0 votes
asked by (350 points)

I understand how to go about measuring a two-point correlator with respect to some eigenstate of the Hamiltonian - we simply follow the prescription outlined here . However how would we go about calculating < phi|OP1OP2|psi>, for two different eigenstates |phi> and |psi>? My attempt at the code is

auto op_i = sites.op(opi,i);
auto op_j = sites.op(opj,j);


auto ir = commonIndex(psi1.A(i),psi1.A(i+1),Link);
auto C = psi2.A(i)*op_i*dag(prime(psi1.A(i),Site,ir));

for(int k = i+1; k < j; ++k)
    C *= psi1.A(k);
    C *= dag(prime(psi2.A(k),Link));

C *= psi1.A(j);
C *= op_j;

auto jl = commonIndex(psi2.A(j),psi2.A(j-1),Link);
C *= dag(prime(psi2.A(j),jl,Site));
complex<double> result = C.cplx();
return result;

Similarly to calculate an expectation value of one operator, we take

auto opi = sites.op(op_i,i);
complex<double> result = (dag(prime(psi.A(i),Site))*opi*psi.A(i)).cplx();
return result;

Whereas the matrix element generalization

auto opi = sites.op(op_i,i);
complex<double> result = (dag(prime(psi1.A(i),Site))*opi*psi2.A(i)).cplx();
return result;

does not work. In the case of a two point correlator, I'm told that I need to pass 4 indices to .cplx(), and in the case of the matrix element I'm missing two indices. What am I missing? Thanks!

1 Answer

+1 vote
answered by (70.1k points)
selected by
Best answer

Hi, so you are on the right track; however, because these are two different MPS, they will have in general totally different bond/virtual/link indices. So the trick used in the code formula you based your code on will not work, specifically the part where the code skips over the MPS "A" tensors to the left of site i.

Instead, you will have to contract the two MPS together without using any aspect of their respective self-orthogonality properties.

Here is link to a new code formula I just posted for doing this, in response to your question:

commented by (350 points)
Unbelievable!
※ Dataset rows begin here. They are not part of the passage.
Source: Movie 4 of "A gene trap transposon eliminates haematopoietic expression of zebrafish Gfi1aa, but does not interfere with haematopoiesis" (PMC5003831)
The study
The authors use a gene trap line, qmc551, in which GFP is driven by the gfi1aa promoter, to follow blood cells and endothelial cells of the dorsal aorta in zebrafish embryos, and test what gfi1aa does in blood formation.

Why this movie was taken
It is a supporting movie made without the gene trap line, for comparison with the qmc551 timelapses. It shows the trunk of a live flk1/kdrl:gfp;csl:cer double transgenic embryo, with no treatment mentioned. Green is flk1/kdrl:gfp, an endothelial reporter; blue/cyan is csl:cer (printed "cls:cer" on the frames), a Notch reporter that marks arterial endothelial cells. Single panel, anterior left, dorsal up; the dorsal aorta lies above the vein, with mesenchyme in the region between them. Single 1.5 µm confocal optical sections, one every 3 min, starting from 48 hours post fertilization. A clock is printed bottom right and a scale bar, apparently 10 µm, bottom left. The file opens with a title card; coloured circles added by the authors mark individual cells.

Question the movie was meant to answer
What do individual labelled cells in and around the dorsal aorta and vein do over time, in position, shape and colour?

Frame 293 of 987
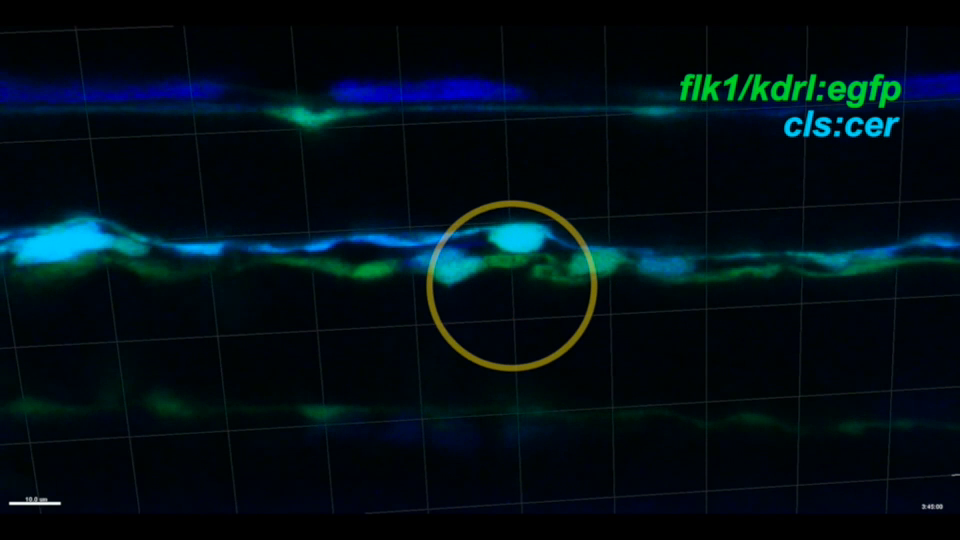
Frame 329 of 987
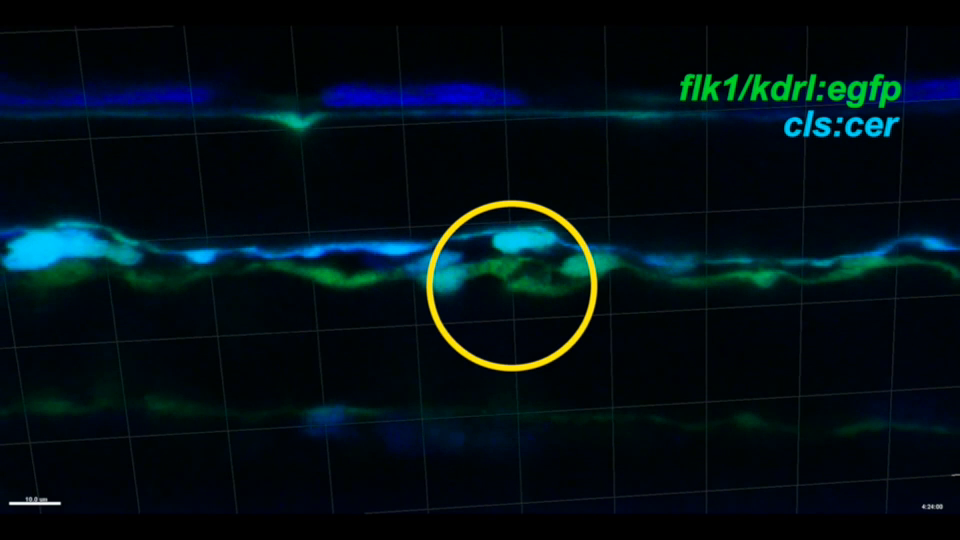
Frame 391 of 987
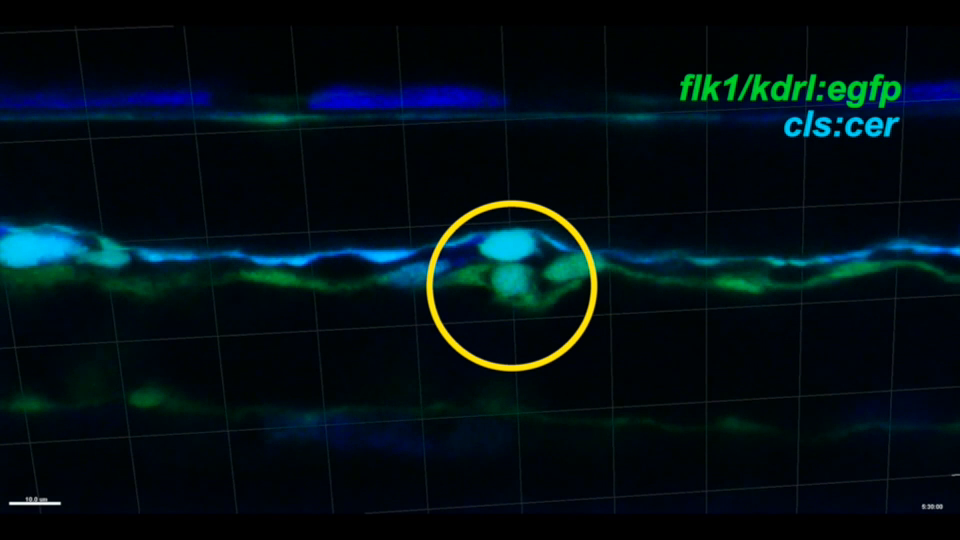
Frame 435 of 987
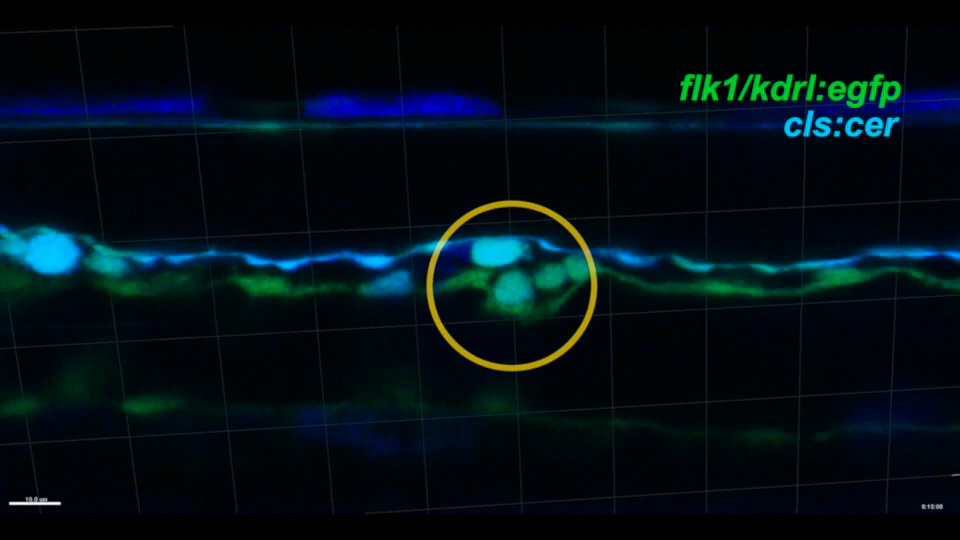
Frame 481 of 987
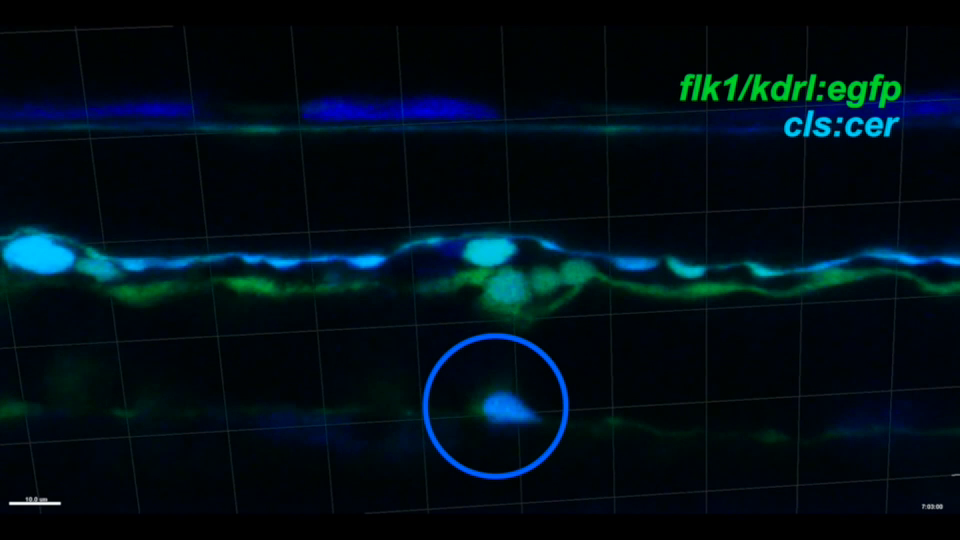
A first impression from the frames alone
Venous-side endothelium forms a pocket before its occupant arrives, then holds a dividing blood-precursor-like cell for about ten hours. Seen: kdrl:GFP-positive, Notch-reporter-low endothelium at the venous roof encloses a dark space before the double-positive cell crawls in at about 5 h. It then wraps that cell, contains its division, holds both daughters, and is empty and folded at the end. Known: in the zebrafish caudal haematopoietic tissue, endothelial cells remodel into a pocket around an arriving stem cell. Inference: a similar pocket, made by venous endothelium and prepared in advance, may act as a local niche beneath the aorta. The background describes only mesenchyme here.

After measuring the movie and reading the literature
Vein-wall pocket traps young blood cells
In one live zebrafish embryo, the vein wall just under the main artery forms a pocket that newly made blood cells occupy for about eleven hours, as the authors' own movie legend largely says, while the idea that the pocket was prepared in advance rests on one cavity seen for 30 to 40 minutes in one optical slice.

The tests that would show a niche prepared in advance, 3D imaging, a blood-precursor label and counts over many pockets, cannot be run here. What exists is one pocket in one embryo and one plane, and 0 of 4 other movie files repeat the sequence.

Blood stem cells in the zebrafish embryo leave the floor of the aorta, enter the tissue beneath, and cross into the vein. The first reader saw a vein-wall pocket form, receive a cell, hold it through division and end empty.

Much of the description holds. The wall looks vein-like: blue/green around the early cavity is 0.53-0.60, against 0.50-0.63 in seven of eight vein-floor frames and about 0.9 in the occupant, although my masks partly selected low-blue wall. A double-positive cell crawls in from the left at about 5 h, and the labelled area rises from 1.7 to 41 µm² (clock). Between 9:30 and 9:39 one cell becomes two with total area nearly unchanged. The site is occupied for about 10.8 hours.

The claim of advance preparation weakens under the same measurements. The cavity was detected in 10 of 16 kept frames in the half hour before entry, plus once at 4:15, and looked partly blocked at frames 349-351. Some double-positive signal was already inside my region before entry. Double-positive cells flanked the site from about 2.6 h, and similar loops appeared there in the first hour. The pocket is also shared: a bluer cell appears at 10:57 and leaves at 11:54. The final emptiness lasts only the last few minutes.

Movie 5 has a green-rimmed hole that stays empty. Movies 2B and 3B, one recording, show endothelium cupping a cell without an empty phase. Movie 6A shows cupping and empty holes in the tail.

The authors report the main event in the legend: cells trapped in a pocket formed by venous endothelial cells, later leaving. Fig. 1 does not show it; Fig. S2 images were not seen. Endothelial pockets are known in kidney and caudal niches (PMC9391045). The passages read do not mention division inside the pocket, dwell time or the empty phase.

Seen: a venous pocket that delays cells, with one probable division. Untested: cause, precursor identity and niche function. Preparation in advance is unlikely on this evidence (about 8%).

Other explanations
These concern what the pre-entry space is.

(1) A fold, small lumen or branch cut obliquely, later occupied. FOR: similar loops at the site at frames 79, 91 and 121; Movie 5's hole stays empty; green level in the pre-entry cavity, about 31-39, is far above the vein lumen, about 4, so it is shallow or overlain by wall. AGAINST: outside the authors' green circle, 89 of 90 strongly green-rimmed holes above 4 µm² lie at x 430-600, so such holes are not general along this roof; only 22 of those detections precede entry, and they are repeated frames, not separate holes. LIKELIHOOD about 47%.

(2) The wall responds to double-positive cells already touching it. FOR: neighbours from about 2.6 h. AGAINST: none in this plane. LIKELIHOOD about 35%.

(3) An unlabelled cell or a vacuole fills the space. FOR: no label would show it; holes in Movie 6A endothelium look similar. AGAINST: no displaced body is seen when the labelled cell enters. LIKELIHOOD about 10%.

(4) A niche prepared in advance. FOR: order of events in this plane, n = 1. AGAINST: short, interrupted lead; neighbour already there; 0 of 4 other files. LIKELIHOOD about 8%.

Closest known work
PMC5003831 (source, opened): same pocket, same venous wall, trapping and exit. Left over as not stated in the passages read: one probable division inside, about 10.8 h of site occupancy, and a cavity seen 30-40 min before entry.

PMC9391045 (Agarwala 2022, opened), the nearest other paper: blood stem/progenitor cells in endothelial pockets in the larval kidney, said to match the caudal tissue and mouse fetal liver (Tamplin 2015). Same: a cell wrapped by endothelium. Differs: cells arrive from circulation; pocket of about five endothelial cells plus a stromal cell; not the venous roof under the aorta.

PMC9524573 (opened by keyword; abstract): macrophages contacting nascent stem cells, followed by division or engulfment; relevant to the unlabelled-cell rival; no pocket in the passage returned.

Tamplin 2015 was not opened: title search did not return it and the id I tried was not in the collection. It is known here only through PMC9391045.

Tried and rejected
A hole detector over the whole roof gave a large false 'hole' at x about 240, 7.7-9 h: the authors' green circle, excluded. Blob counts failed because touching cells merge. The rim ratio of a check is partly circular because the mask selected low-blue pixels; it is kept only beside the images. Two clock crops missed the clock before a check. Near-repeated file frames occur, so times come from the clock and repeated detections are not independent. Searches for trunk or AGM pockets found no further paper in their returned openings; this is a limited search of open papers.

Exactly what I needed thank you Miles. So say if i is 1, then would my definition of M change to M = psi.A(1)*op_i*dag(prime(phi.A(1),"Link")); ?
commented by (70.1k points)
Almost: you'd need to remove the Link argument from the priming function. (If you don't mind me suggesting, I'd suggest that when you read and develop code like this, that you always draw the associated diagrams.) The reason to remove the Link IndexType from the arguments to prime is that you also want to prime the Site index of that tensor, so that it contracts with the primed site index of op_i.
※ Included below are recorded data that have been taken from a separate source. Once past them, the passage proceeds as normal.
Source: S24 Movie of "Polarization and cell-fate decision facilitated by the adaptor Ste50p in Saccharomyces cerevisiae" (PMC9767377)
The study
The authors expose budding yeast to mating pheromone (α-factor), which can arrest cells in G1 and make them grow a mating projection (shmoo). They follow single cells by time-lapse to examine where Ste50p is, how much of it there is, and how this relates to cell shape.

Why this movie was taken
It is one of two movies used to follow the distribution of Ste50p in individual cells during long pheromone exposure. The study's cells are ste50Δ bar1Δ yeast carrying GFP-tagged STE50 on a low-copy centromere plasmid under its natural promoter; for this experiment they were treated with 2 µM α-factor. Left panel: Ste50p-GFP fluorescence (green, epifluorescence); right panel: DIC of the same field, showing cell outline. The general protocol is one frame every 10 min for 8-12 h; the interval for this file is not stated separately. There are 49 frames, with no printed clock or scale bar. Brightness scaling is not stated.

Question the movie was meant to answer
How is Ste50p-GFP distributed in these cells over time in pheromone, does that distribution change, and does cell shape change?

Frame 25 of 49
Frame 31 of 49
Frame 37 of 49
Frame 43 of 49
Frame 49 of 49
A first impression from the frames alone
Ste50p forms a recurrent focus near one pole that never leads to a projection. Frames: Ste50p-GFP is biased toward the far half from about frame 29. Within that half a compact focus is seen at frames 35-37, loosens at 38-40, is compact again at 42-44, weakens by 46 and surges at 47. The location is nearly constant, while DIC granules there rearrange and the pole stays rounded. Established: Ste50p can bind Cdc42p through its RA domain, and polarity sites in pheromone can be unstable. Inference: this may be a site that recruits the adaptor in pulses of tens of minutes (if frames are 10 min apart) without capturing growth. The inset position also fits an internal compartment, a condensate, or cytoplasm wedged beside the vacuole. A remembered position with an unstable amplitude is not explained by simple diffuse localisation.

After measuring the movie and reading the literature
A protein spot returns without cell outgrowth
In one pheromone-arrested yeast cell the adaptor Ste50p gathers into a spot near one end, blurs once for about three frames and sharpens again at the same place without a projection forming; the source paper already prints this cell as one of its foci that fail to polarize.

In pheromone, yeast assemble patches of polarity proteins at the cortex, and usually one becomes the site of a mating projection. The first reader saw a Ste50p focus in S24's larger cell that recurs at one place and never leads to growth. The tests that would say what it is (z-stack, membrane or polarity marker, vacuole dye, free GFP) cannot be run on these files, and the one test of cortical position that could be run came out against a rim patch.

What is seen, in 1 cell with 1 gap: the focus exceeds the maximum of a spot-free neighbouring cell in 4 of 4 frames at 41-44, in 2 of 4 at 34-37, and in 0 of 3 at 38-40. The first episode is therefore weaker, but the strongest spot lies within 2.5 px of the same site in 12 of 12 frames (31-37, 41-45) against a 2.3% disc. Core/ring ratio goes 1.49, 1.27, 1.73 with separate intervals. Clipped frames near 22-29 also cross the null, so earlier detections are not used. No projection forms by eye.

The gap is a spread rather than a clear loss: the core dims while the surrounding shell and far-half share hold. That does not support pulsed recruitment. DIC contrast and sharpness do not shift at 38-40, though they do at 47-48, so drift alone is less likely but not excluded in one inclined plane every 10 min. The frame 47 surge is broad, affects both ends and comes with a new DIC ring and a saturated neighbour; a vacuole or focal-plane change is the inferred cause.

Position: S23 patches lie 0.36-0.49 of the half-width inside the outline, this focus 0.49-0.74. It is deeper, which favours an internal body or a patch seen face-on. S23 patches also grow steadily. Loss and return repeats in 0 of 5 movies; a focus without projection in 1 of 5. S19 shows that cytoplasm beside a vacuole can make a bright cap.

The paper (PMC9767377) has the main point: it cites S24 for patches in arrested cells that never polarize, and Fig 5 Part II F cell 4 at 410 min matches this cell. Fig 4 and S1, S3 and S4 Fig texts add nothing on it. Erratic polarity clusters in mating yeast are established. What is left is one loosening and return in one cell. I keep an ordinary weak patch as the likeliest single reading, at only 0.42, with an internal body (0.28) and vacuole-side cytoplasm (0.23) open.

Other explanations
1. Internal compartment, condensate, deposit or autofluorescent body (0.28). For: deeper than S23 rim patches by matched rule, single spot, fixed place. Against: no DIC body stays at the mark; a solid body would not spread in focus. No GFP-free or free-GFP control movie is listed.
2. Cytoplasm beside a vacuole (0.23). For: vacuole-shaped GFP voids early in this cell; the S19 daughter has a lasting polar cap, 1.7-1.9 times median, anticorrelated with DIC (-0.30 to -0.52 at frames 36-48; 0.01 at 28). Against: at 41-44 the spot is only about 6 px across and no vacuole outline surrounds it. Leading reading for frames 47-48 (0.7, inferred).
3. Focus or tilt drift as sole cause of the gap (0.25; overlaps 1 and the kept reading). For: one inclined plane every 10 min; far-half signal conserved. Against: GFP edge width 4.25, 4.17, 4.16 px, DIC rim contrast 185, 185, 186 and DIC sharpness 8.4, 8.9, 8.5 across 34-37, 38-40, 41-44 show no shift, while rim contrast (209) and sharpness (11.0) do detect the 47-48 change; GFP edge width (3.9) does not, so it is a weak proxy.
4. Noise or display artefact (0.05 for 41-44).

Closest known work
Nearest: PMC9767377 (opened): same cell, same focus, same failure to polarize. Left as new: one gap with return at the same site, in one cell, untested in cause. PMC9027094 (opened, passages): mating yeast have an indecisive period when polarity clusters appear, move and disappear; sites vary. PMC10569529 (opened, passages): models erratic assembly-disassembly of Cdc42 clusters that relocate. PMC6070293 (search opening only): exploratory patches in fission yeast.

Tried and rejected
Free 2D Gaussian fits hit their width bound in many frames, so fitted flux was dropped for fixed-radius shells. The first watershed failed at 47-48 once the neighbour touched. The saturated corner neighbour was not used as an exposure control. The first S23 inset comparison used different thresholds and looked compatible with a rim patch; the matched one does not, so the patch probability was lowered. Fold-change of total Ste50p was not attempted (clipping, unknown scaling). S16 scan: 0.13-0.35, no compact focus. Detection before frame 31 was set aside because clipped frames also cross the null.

By the way, I made a small mistake in that code formula, which I just now fixed: the Link arguments should not be strings. The reason I had made them strings is that in the upcoming new version of ITensor, we are overhauling the IndexType system and replacing it with a string-based "tags" system.
commented by (350 points)
Understood. Thank you!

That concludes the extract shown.